TRY IT.
When you reach the line with "# Two bands" in the listing below, transcribe it and each line after it up to and including the line with "Primary visual cortex", exactly and with nothing else.

--*--

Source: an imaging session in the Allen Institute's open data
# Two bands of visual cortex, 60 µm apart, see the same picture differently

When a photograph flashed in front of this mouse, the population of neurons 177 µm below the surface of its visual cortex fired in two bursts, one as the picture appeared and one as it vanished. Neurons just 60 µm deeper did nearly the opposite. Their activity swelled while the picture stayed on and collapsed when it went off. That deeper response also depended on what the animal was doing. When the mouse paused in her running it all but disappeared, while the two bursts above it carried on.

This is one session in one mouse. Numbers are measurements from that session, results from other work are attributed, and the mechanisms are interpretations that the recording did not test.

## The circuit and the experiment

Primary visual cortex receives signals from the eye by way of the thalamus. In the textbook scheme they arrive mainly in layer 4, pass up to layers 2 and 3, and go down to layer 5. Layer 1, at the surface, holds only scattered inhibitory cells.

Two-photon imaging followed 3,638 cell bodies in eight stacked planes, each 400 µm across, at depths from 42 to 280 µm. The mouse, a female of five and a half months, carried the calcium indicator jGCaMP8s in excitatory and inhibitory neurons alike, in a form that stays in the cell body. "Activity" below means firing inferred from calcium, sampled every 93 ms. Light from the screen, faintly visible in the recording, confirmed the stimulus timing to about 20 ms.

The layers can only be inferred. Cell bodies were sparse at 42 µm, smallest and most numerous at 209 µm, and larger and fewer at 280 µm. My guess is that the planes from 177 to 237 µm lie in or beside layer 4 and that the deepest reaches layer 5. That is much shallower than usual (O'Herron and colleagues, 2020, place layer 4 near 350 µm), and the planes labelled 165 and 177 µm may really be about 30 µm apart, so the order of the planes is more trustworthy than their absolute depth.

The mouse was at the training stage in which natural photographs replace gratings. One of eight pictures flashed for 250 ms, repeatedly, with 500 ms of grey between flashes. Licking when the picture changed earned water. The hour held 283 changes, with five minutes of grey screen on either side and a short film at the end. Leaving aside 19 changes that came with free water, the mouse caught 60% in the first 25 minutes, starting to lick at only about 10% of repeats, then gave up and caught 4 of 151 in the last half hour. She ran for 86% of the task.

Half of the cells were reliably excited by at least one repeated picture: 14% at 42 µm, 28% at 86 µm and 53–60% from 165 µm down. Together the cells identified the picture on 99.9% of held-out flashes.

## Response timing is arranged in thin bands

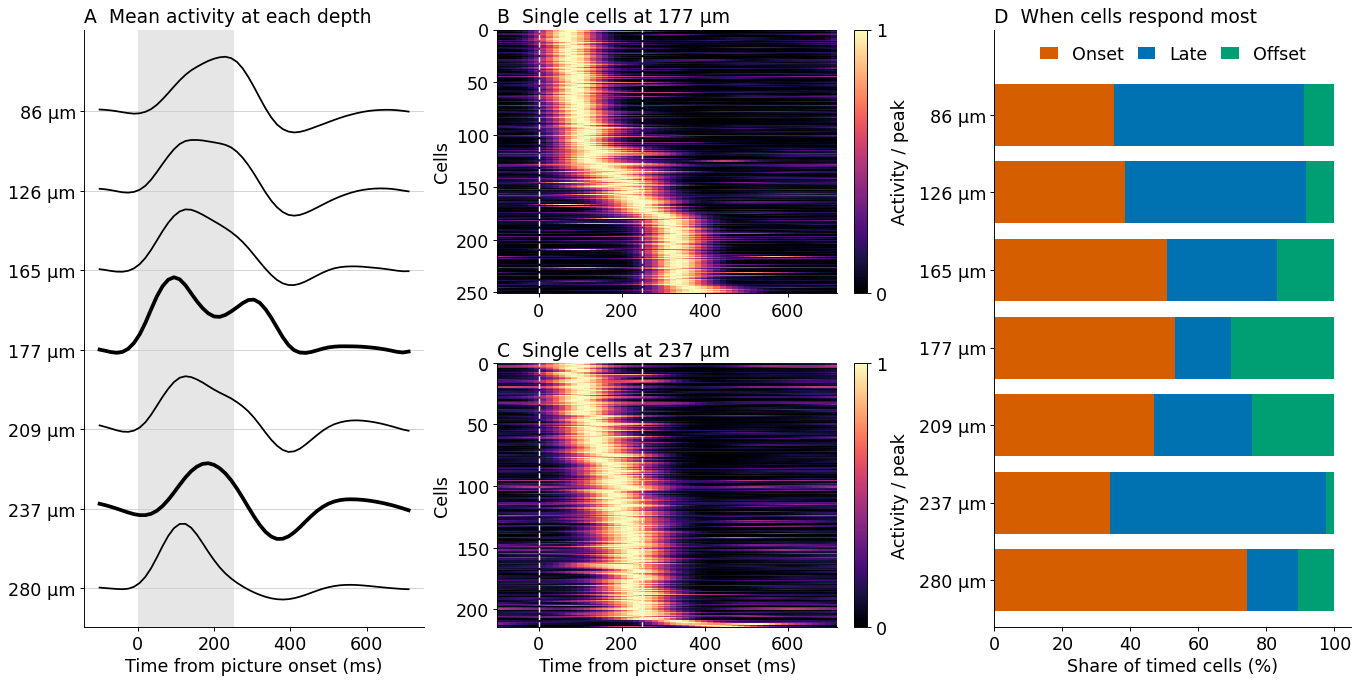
*Grey shading and dashed lines mark the picture. Curves in A are scaled to equal height. B and C show each cell's response to its best picture, with the cells ordered using separate trials.*

**1. One band marks the edges of a flash and another its middle.** In 1,338 cells the strongest response was reliable enough to time. Onset cells peaked about 100 ms after the picture appeared and late cells at about 200 ms. Offset cells peaked at about 320 ms, some 70 ms after the picture had gone.

At 177 µm, 53% of the timed cells were onset cells, 30% offset cells and only 17% late cells. At 237 µm, 2% were offset cells and 64% late cells, although onset and late timing graded into each other there. Just as the upper band gave its offset burst, the lower band fell to 59% of its pre-flash activity. The plane between them was a mixture. Depth did not simply make responses slower: at 280 µm, 74% were onset cells, while at 86 and 126 µm late cells were again the majority.

Offset responses were the most sharply confined. Counting all cells, they occurred in 2% at 126 µm, 7% at 165 µm, 18% at 177 µm, 12% at 209 µm and 1% at 237 µm, returning to about 5% at 280 µm. The contrast between the two bands held in all four quarters of the field, and it survived full subtraction of the glow from surrounding tissue. It was not a blanket effect of picture content, since the late rise and the following dip at 237 µm came with all eight pictures.

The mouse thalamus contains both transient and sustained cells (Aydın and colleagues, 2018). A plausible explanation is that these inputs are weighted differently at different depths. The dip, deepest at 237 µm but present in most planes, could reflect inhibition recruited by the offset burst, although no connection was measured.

--*--

EXERCISE ANSWER.
# Two bands of visual cortex, 60 µm apart, see the same picture differently

When a photograph flashed in front of this mouse, the population of neurons 177 µm below the surface of its visual cortex fired in two bursts, one as the picture appeared and one as it vanished. Neurons just 60 µm deeper did nearly the opposite. Their activity swelled while the picture stayed on and collapsed when it went off. That deeper response also depended on what the animal was doing. When the mouse paused in her running it all but disappeared, while the two bursts above it carried on.

This is one session in one mouse. Numbers are measurements from that session, results from other work are attributed, and the mechanisms are interpretations that the recording did not test.

## The circuit and the experiment

Primary visual cortex receives signals from the eye by way of the thalamus. In the textbook scheme they arrive mainly in layer 4, pass up to layers 2 and 3, and go down to layer 5. Layer 1, at the surface, holds only scattered inhibitory cells.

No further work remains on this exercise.